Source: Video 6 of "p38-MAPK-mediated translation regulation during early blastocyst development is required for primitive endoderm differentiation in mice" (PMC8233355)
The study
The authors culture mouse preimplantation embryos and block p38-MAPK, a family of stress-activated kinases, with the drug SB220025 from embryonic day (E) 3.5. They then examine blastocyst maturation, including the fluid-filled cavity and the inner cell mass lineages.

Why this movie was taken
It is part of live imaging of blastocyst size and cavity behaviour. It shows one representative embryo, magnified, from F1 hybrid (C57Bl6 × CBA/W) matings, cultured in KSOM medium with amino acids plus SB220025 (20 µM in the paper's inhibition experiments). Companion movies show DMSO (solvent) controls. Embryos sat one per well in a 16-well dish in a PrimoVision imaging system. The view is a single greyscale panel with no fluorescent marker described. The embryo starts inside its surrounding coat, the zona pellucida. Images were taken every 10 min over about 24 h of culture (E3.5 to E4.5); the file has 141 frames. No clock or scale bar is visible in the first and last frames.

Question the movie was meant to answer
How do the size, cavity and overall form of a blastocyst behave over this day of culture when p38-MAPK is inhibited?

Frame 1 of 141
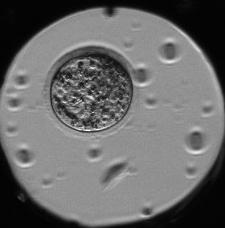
This is a mouse embryo at about E3.5, when an outer epithelium, the trophectoderm, encloses the inner cell mass, which will later sort into epiblast and primitive endoderm. In mouse blastocysts generally, trophectoderm cells pump sodium inward with basolateral Na⁺/K⁺-ATPase, water follows through aquaporins, and tight junctions hold the fluid in. The cavity swells, stretches the epithelium and presses it against the zona pellucida, thinning that coat ahead of hatching. Leaks or dividing cells can cause brief collapses, after which pumping refills the cavity. SB220025 now blocks p38-MAPK, so the movie asks whether this embryo can still build, hold and enlarge its cavity. A deficit could come from weak ion and water transport, leaky junctions or poor cell health, and size alone will not separate these.

At the start, the embryo is round and smooth and already fills its zona: the wall of the coat, seen as a dark band above and a pale rim elsewhere, lies directly against it with no open space between. That suggests it already holds fluid, because a solid ball of cells usually leaves some room. Coarse, granular cytoplasm and overlapping cells cover nearly the whole profile, so I cannot outline a cavity or inner cell mass. There is no sign of hatching, and any drug effect has yet to be shown.

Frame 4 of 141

_ _ _ _

→ Task prompt:
Hand back all the entries exactly, leaving out the pictures.

→ Solution below:
Source: Video 6 of "p38-MAPK-mediated translation regulation during early blastocyst development is required for primitive endoderm differentiation in mice" (PMC8233355)
The study
The authors culture mouse preimplantation embryos and block p38-MAPK, a family of stress-activated kinases, with the drug SB220025 from embryonic day (E) 3.5. They then examine blastocyst maturation, including the fluid-filled cavity and the inner cell mass lineages.

Why this movie was taken
It is part of live imaging of blastocyst size and cavity behaviour. It shows one representative embryo, magnified, from F1 hybrid (C57Bl6 × CBA/W) matings, cultured in KSOM medium with amino acids plus SB220025 (20 µM in the paper's inhibition experiments). Companion movies show DMSO (solvent) controls. Embryos sat one per well in a 16-well dish in a PrimoVision imaging system. The view is a single greyscale panel with no fluorescent marker described. The embryo starts inside its surrounding coat, the zona pellucida. Images were taken every 10 min over about 24 h of culture (E3.5 to E4.5); the file has 141 frames. No clock or scale bar is visible in the first and last frames.

Question the movie was meant to answer
How do the size, cavity and overall form of a blastocyst behave over this day of culture when p38-MAPK is inhibited?

Frame 1 of 141
This is a mouse embryo at about E3.5, when an outer epithelium, the trophectoderm, encloses the inner cell mass, which will later sort into epiblast and primitive endoderm. In mouse blastocysts generally, trophectoderm cells pump sodium inward with basolateral Na⁺/K⁺-ATPase, water follows through aquaporins, and tight junctions hold the fluid in. The cavity swells, stretches the epithelium and presses it against the zona pellucida, thinning that coat ahead of hatching. Leaks or dividing cells can cause brief collapses, after which pumping refills the cavity. SB220025 now blocks p38-MAPK, so the movie asks whether this embryo can still build, hold and enlarge its cavity. A deficit could come from weak ion and water transport, leaky junctions or poor cell health, and size alone will not separate these.

At the start, the embryo is round and smooth and already fills its zona: the wall of the coat, seen as a dark band above and a pale rim elsewhere, lies directly against it with no open space between. That suggests it already holds fluid, because a solid ball of cells usually leaves some room. Coarse, granular cytoplasm and overlapping cells cover nearly the whole profile, so I cannot outline a cavity or inner cell mass. There is no sign of hatching, and any drug effect has yet to be shown.

Frame 4 of 141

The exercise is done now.